众人纷纷看向申元正,还真有人发现并没有几人去过他家,见过他夫人,有些与他平日相熟的官员们大多数都被约在别的地方或者他们自己家。
慕容娇皱了皱眉,指了指上面的水果,谢千寻秒懂立马就给她拿下来了,巴拉巴拉说了半天都快给她喉咙冒烟了。
申元正好像默认了她吃着葡萄,「很对,太子妃观察很仔细,只去过一次就能猜到了,确实我并不怎么回家,家里确实是我夫人管家。」
慕容娇摇摇手指头,嚼了嘴里的葡萄说道:「不止,你应该常住在三生楼吧?」
「太子妃缘何这么问?」申元正唇角微勾。
「很简单,一般来说身为一个正常的女人被你这样的娶进门应该是无比欢喜的,但是什么让她心灰意冷呢?心灰意冷到家里的前厅连你的一盏茶都没有,应该不光是夫君经常不回家。」
这葡萄还不错,挺甜的,「你夫人应该和你闹过吧,而且还发现了你经常去青楼,所以才能淡淡的说出青楼二字。」
申元正:「是又如何,太子妃怎么就笃定我常住三生楼呢?」
慕容娇伸手指了指谢千寻,「你来说说,今日我们在三生楼门口时,那老鸨说的什么。」
谢千寻临危受命一时懵指了指自己,慕容娇坚定的看着他,他清了清嗓子说道:「那老鸨一眼就认出我是七皇子,说我带着人是要拆了她家青楼吗?」
「然后我告诉他我要找礼部侍郎,让他们把人提出来,那老鸨不答应,说是进去的都是她的客人,没有把人提出来的道理。

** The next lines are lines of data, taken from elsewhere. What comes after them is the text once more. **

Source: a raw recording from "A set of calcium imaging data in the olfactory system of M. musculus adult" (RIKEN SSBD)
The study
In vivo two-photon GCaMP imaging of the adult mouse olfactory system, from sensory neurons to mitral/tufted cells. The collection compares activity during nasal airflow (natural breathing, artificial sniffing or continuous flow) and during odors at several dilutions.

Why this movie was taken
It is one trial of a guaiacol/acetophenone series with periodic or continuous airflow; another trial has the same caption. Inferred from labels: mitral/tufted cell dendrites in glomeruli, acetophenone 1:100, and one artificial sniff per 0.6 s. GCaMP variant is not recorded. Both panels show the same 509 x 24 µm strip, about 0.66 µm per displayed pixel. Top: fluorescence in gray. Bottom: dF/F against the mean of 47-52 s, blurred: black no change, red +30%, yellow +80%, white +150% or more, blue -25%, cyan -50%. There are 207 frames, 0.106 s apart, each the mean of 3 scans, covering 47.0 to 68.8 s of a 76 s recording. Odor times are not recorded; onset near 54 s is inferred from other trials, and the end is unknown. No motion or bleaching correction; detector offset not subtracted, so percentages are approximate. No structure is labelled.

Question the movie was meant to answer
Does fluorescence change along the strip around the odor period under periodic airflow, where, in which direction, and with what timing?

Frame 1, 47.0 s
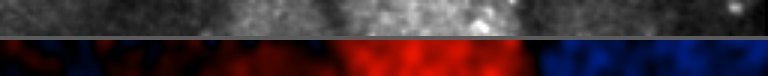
This strip crosses the glomerular layer of the olfactory bulb, where the axons of sensory neurons sharing one receptor type converge on the apical dendrite tufts of mitral and tufted cells. Receptor input releases glutamate onto these tufts, while periglomerular and short-axon cells inhibit them and the sensory terminals. Calcium entering through glutamate receptors and voltage-gated channels brightens GCaMP, which therefore reports dendritic activity indirectly and more slowly than spikes. Sensory neurons also respond to airflow itself, probably through mechanosensitivity; in other work airflow alone activated receptor axons in about half of glomeruli [PMC13116878]. Each artificial sniff may therefore drive some glomeruli before any odor arrives. The experiment asks how acetophenone changes that airflow-paced activity.

Now, about 7 s before the inferred onset, the dendrites are already unevenly active. A bright domain roughly 115 µm wide, a plausible single glomerulus bounded by dimmer gaps, sits about 20-25% above its own pre-odor mean across its width, as expected if tufts sharing one input rise together. The neighbouring territory on its brighter-spotted flank is slightly below its mean, and the opposite flank is near baseline. This could reflect different sniff phases, spontaneous activity or lateral inhibition; one frame cannot separate these, or exclude a small tissue shift.

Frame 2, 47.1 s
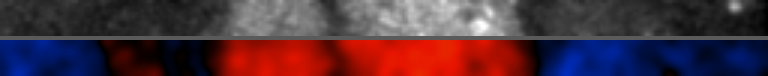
A second group of tufts has joined the active glomerulus. The territory next to it, across the dim gap and about 70 µm wide, climbs from roughly 5% above its mean to about 25% within one 0.1 s frame, while the first domain peaks at about the same level. The flank near baseline in the first frame therefore contains its own, probably separate, glomerulus. Its near-uniform rise suggests a shared burst of receptor input depolarising many tufts together and letting calcium in.

The lag behind the first domain fits glomeruli reaching peak at different phases of one 0.6 s artificial sniff, but a single rise cannot show sniff-locking. Boundaries and bright spots hold their places, which argues against a sideways shift, though not a change in focal depth.

Farther out on the same side, tufts slip about 10% below their mean, while the opposite flank stays below its own. Falling calcium after an earlier sniff or lateral inhibition could explain this.

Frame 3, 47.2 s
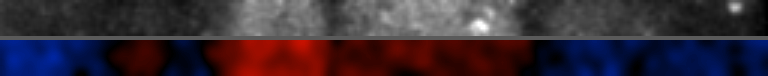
The first glomerulus is now shutting down while its neighbour stays active. Tufts across the larger, bright-spotted domain fall together from about 25% to just under 10% above their mean in 0.1 s. Those across the dim gap slip only from about 25% to just under 20%. The domain that was high first is also the first to fall, which strengthens the idea of two separate glomeruli with offset timing. Sniff-locking still needs repeated cycles.

The tufts are probably losing receptor drive as the airflow pulse ends, perhaps helped by periglomerular inhibition, while calcium is extruded and buffered. The drop looks quick for GCaMP, but zero here is a mean that probably includes earlier activity peaks, so the tufts may still be well above their true resting level.

A focal shift should dim both neighbours, so the selective fall makes that explanation less likely. The outer flanks stay mostly below their means.

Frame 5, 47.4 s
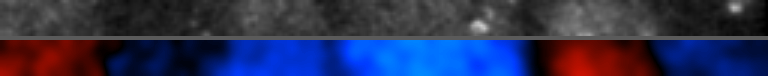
The two glomeruli that were active have gone quiet while others switch on, so the tuft groups are peaking at different times. Tufts in the first, bright-spotted glomerulus fall from just under 10% above their mean to about 30% below it. Those in the neighbour across the dim gap drop from just under 20% above to about 20% below, trailing by less than one 0.1 s frame. Receptor drive is probably fading and calcium being cleared. Because the mean includes active periods, these negative values may be the trough of an airflow cycle rather than inhibition below rest.

Meanwhile, a territory about 75 µm wide on the bright-spotted flank climbs from below its mean to about 15% above, mostly within 0.1 s. Tufts at the opposite end of the strip rise over two frames to about 13%. These opposite changes argue against bleaching or a uniform focal shift. They fit later sniff phases, or release from lateral inhibition as the central glomeruli quieten; repetition every 0.6 s would favour sniff-locking.

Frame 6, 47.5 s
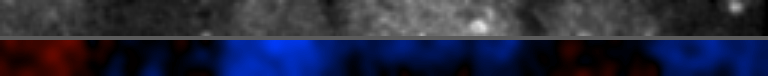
The bright-spotted glomerulus is coming out of its trough: its tufts climb together from about 30% below their mean to roughly 5% below within one frame. Its neighbour across the dim gap lifts only slightly, from about 20% to 17% below, so the glomerulus that rose and fell first is now also first to recover. This supports a repeating order between the two, and a next peak about 0.6 s after the first would fit a new artificial sniff. Renewed receptor glutamate is probably reopening calcium entry in the tufts. So brief a trough also looks more like a cycle phase than sustained inhibition.

Meanwhile, tufts on the bright-spotted flank drop from about 15% above their mean to near it. Those at the opposite end remain raised, though weaker, near 7%. The flank's fall could reflect a later sniff phase ending or lateral inhibition from the recovering glomerulus. Pulsation tilting the tissue through focus could also reverse this quickly, and only a uniform shift is excluded so far, but bright landmarks hold their positions and give tilt no support.

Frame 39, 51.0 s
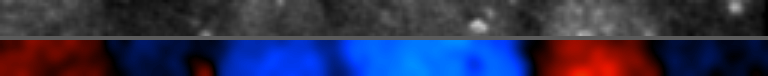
The tufts are still cycling in the order seen at the start, which makes airflow-locked drive the best explanation. The bright-spotted glomerulus climbs first, reaching about 25% above its mean. Its neighbour across the dim gap peaks just under 20% and stays high roughly one frame longer. As both fall, tufts on the bright-spotted flank rise to about 20%, and those at the opposite end to just over 10%, about half a cycle away from the bright-spotted peak. This nearly reproduces the pattern at 47.4 s, 3.6 s or six sniff periods earlier. Tufts beyond the neighbour barely take part, varying only a few percent.

Each air pulse probably excites sensory neurons, whose glutamate admits calcium into the tufts before clearance takes over. Receptor sensitivity, arrival time or local inhibition could set each glomerulus's phase. Regular return favours sniff phases over spontaneous activity, and in companion trials with steady airflow the same tufts barely fluctuate before odor. An isolated bright spot keeps nearly steady brightness, arguing against focal movement. No sustained shift yet suggests an odor response.

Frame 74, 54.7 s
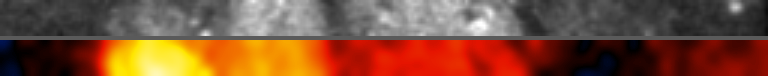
An odor response has probably begun, because a glomerulus that barely took part in the airflow cycle is now the most strongly activated. Its tufts, about 75 µm wide and beyond the neighbour glomerulus, lay within a few percent of their mean. They rose to about 10% in the last frame, then to roughly 80%, and 100% at their core, within 0.1 s. The neighbour reaches about 60%, more than twice its earlier peaks, while the bright-spotted glomerulus reaches its usual 25-30%.

Acetophenone probably binds receptors feeding the first two, adding glutamate and calcium entry to airflow drive. The fast step suggests odor arriving with one sniff. Their order also changes: both began rising while the bright-spotted tufts were still about 20% below their mean, whereas previously those led and the neighbour should have been entering its own trough. Odor-driven input may therefore arrive earlier in the cycle.

The bright-spotted flank's preceding late peak was weaker, possibly through lateral inhibition or ordinary variability. The isolated bright spot barely changes, arguing against a focal shift. Recurrence over following sniffs would confirm the response.

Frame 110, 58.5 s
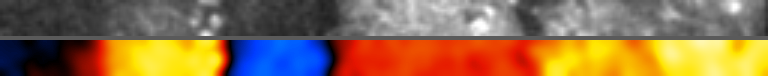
The odor response has swept along the strip and then changed sign in one glomerulus. Within the first odor sniff the bright-spotted flank and its outer edge jump to about 100% above their means near 55.0 s, and the opposite end to about 65% near 55.2 s. The neighbour's sniff peaks shrink step by step, from 60% through about 50, 25 and 10%, to 15-20% below its mean, with troughs near 35% below. It still pulses, weakly and just ahead of the bright-spotted tufts, so drive persists while its level sinks. Inhibition of its tufts by periglomerular and short-axon cells is probable; receptor adaptation or depolarization block are alternatives.

The tufts beyond it also weaken, from core peaks near 150% to about 90%, probably by adaptation, while a few small round bodies at their shared border, probably cell bodies, brighten over the first sniffs. The flank still peaks at 70-80%, now only about 0.13 s after the bright-spotted glomerulus instead of half a cycle away. At its outer edge calcium no longer returns to its mean, perhaps because strong input outpaces clearance. The opposite end peaks near 40%.

The bright-spotted glomerulus now peaks near 45% rather than 25%, with little change in its troughs, so odor probably adds to its airflow drive. Stable landmarks argue against movement.

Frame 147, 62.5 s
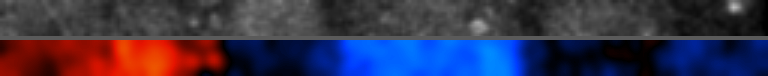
The strong odor excitation stops abruptly near 60.6 s, probably because acetophenone delivery ends, but the tufts have not returned to their pre-odor state. Every group undershoots, and the outer edge loses its raised calcium over about 0.6 s. The neighbour, already suppressed, lies flat about 45% below its mean near 61 s, even though the glomeruli around it have quietened. That argues against inhibition kept up moment by moment by active neighbours, and favours adapted receptors or longer-lasting inhibition.

Airflow pulses then return with new timing. The neighbour climbs from about 45% below its mean to near it by 62.4 s, but now about half a cycle (0.3 s) away from the bright-spotted glomerulus; through the odor it had kept its early phase. Tufts beyond it also switch phase, and their core pulses between near its mean and 40-50% from the first cycles after the odor, although airflow barely moved it before. Early-sniff inhibition, or loss of early receptor input leaving a later drive, could explain both shifts.

On the bright-spotted flank, odor peaks of 70-80% shrink to about the mean, below their pre-odor height, and the outer edge stays 5-10% below. The bright-spotted glomerulus keeps its phase, but its peaks fall below its mean at first and recover only to about 15%, so its airflow response is briefly reduced too. Uniform bleaching cannot explain the altered phases.

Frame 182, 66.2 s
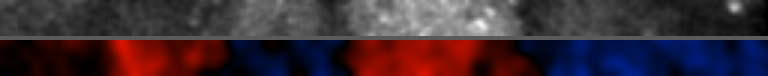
The odor's after-effects are fading unevenly: the neighbour glomerulus regains and briefly exceeds its airflow response, but not its timing. Its peaks climb sniff by sniff from near its mean to about 30% by 65 s, above its pre-odor 20% or so, then ease to about 20%, with troughs near 30% below. Suppression of its peak drive has probably lifted. Yet its tufts still peak as the bright-spotted tufts bottom out, so strength and phase recover separately. A lingering loss of early-sniff receptor input, or inhibition early in each sniff, could explain this. They peak together with the still-raised tufts beyond them, which weakens, without excluding, the idea that those tufts are suppressing them.

The tufts beyond cycle between about 5% and 35%, and their border with the neighbour, which had lagged behind the core, catches up. Because they pulse with the airflow, an altered response to airflow fits better than residual odor alone. The opposite end keeps its pre-odor phase, with peaks of 15-20%. The bright-spotted flank recovers from below its mean to just above it at peak, still short of its earlier height, consistent with lasting receptor adaptation or inhibition. The bright-spotted glomerulus climbs back from about 15-20% to 24% at peak, almost its pre-odor level.

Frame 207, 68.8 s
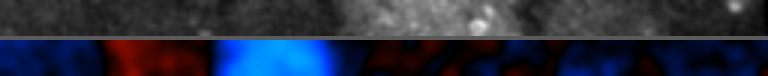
By the end of the clip, about 14 s after the inferred odor onset, airflow still paces the glomeruli, but the odor's mark persists. The neighbour glomerulus loses ground: its successive peaks decline from about 20% above its mean to about 10%, then to 5-7% below it, while its troughs deepen to about 37% below, near where its tufts now sit. The steady decline over several sniffs looks more like a second, slow waning of its drive than random sniff-to-sniff variation, and a repeat trial shows it too. It still peaks as the bright-spotted tufts bottom out, so the altered phase persists, consistent with weakened early-sniff receptor input or inhibition early in each sniff.

The bright-spotted glomerulus now swings from about 30% below to 27% above its mean, its pre-odor range, so bleaching cannot explain the neighbour's decline. Tufts beyond the neighbour remain raised, cycling at roughly 5-30% with slowly shrinking peaks, while the bright-spotted flank recovers part of its late peak, to about 10% once, without holding it. Lasting changes in receptor sensitivity or local inhibition are probable, but fluorescence alone cannot separate them.

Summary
Receptor neurons release glutamate onto mitral/tufted dendrites in each glomerulus. The resulting calcium entry brightens GCaMP, while local interneurons probably shape its strength and timing. From 47 to 54.5 s the bright-spotted glomerulus and its neighbour rose and fell every 0.6 s, about 0.05 s apart. The bright-spotted flank and the opposite end peaked about half a cycle away, so airflow probably drives each group at its own phase.

At about 54.6 s the tufts beyond the neighbour, almost unmodulated before, jumped to roughly 100% above their mean. They pulsed through about ten weakening cycles until about 60.6 s. The flank and opposite end joined within 0.5 s. The neighbour rose to 60%, then sank sniff by sniff until it was suppressed. The bright-spotted glomerulus kept its rhythm, but its peaks rose from about 25% to 45%.

Excitation ended abruptly, which suggests that odor delivery stopped then. The flank stayed blunted, the bright-spotted peaks dipped and recovered, and the neighbour and the tufts beyond it pulsed at a new phase, as they still did at 68.8 s.

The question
The movie mostly answers this. Fluorescence clearly changes, and differently by place: abrupt excitation beyond the neighbour from about 54.6 to 60.6 s, rise then suppression in the neighbour, strong rises on the flank, smaller ones at the opposite end and in the bright-spotted glomerulus, all paced every 0.6 s. The kymograph samples the edge of the tufts beyond the neighbour nearer that glomerulus. The 47.4 and 51.0 s frames show the airflow pattern, 54.7 and 58.5 s the odor response, and 62.5 to 68.8 s the after-effects.

Stable landmarks and opposite changes argue against movement or bleaching. A repeat trial gives the same sequence, phases included. With steady airflow the pre-odor rhythm is absent, which supports airflow pacing. A guaiacol trial with steady airflow does not suppress the neighbour for seconds after odor, so that effect is probably odor-specific. Without recorded odor times or a no-odor trial, acetophenone remains the probable cause, and latency to odor cannot be measured. Percentages are approximate.

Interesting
1. The tufts beyond the neighbour barely followed airflow before odor, but afterwards pulsed with it for the rest of the clip. The core pulsed at 40-50% from the first cycles after odor, while its border stayed near or below its mean for about 1.5 s. In steady airflow the pulses are absent and the core stays only about 10% raised, so an altered airflow response fits better than residual odor alone. Whether receptors or local circuit changed is uncertain. Stopping airflow after odor, and imaging receptor terminals, would help.

2. The neighbour kept its early phase throughout the odor and shifted by about half a cycle only after it ended. Under steady airflow it stays about 37% below its mean for 8 s after odor, while the surrounding glomeruli are quiet. Ongoing inhibition from active neighbours therefore fits poorly; receptor adaptation or long-lasting inhibition fits better. In other work, adaptation to prolonged odor was traced to the periphery [PMC4585128], whereas suppression of these tufts during odor did not need presynaptic inhibition of receptor terminals [PMC8578712]. I am fairly sure of the shift, but not of its mechanism. Glutamate imaging on the tufts, with and without GABA receptor blockers, could separate them.

3. The bright-spotted glomerulus looks nearly indifferent to odor because airflow already drives it. In steady airflow it pulses to about 100% above its mean during acetophenone, reaching similar absolute brightness. Its receptor is therefore probably sensitive to the odor, unless odor delivery itself pulses the airflow. A blank delivery would test this.

」
他还挠了挠脑袋,就这啊,这有什么问题吗?
慕容娇点点头,记忆不错,又指了指上方的橘子,谢千寻又任劳任怨的去给她拿,她手里剥着橘子一点也不急。
可是众人急啊,听着正好呢,快说,再不说我衝上去给你剥。
慕容娇吃了一口橘子再次开口,「对,就是这样的,不过他还少了一句,他当时偷偷告诉我,三生楼背后靠山很大,就连大理寺去提人都得掂量掂量,诸位大臣们,是这样吗?」
可惜他大哥不在这儿,要不还能亲自问问他。
大臣们突然被Q,一时眼神飘忽不想回答,但也总有实诚人点了点头。
「所以连大理寺提人都得掂量掂量,连七皇子亲自驾到提人都不让进的青楼,我当时就觉得十分诧异,怎么难道得皇帝亲临才让进?面子怎么这么大?」
皇帝有一瞬的黑脸,慕容娇望着他说道:「抱歉了父皇,举个例子嘛!」
她接着言归正传,「所以这么一家异常视皇权如粪土的青楼,为什么要偏偏护着你一个小小的礼部侍郎呢?为什么要因为你一个人而得罪七皇子甚至是他背后的太子府呢?」
「哈哈哈…」申元正笑出了声,「有意思,真有意思,满京城都在说太子妃是个身娇体弱的药罐子,也是个常见难得一见的『京城尼姑』,却不想太子妃是个异常聪明且会点武功之人。」
『京城尼姑』?慕容娇懵了,谁给她起的外号,站出来让她劈死她!
在场众人现在也在深思是什么蒙蔽了他们的双眼…
「你笑个der。」慕容娇眼轱辘斜着骂他。
申元正听不懂她说的什么,但从她的表情可以看出来是骂他的,「我可是夸你呢太子妃,我潜伏在紫幽国京城四十载,你是第一个发现我有问题的。」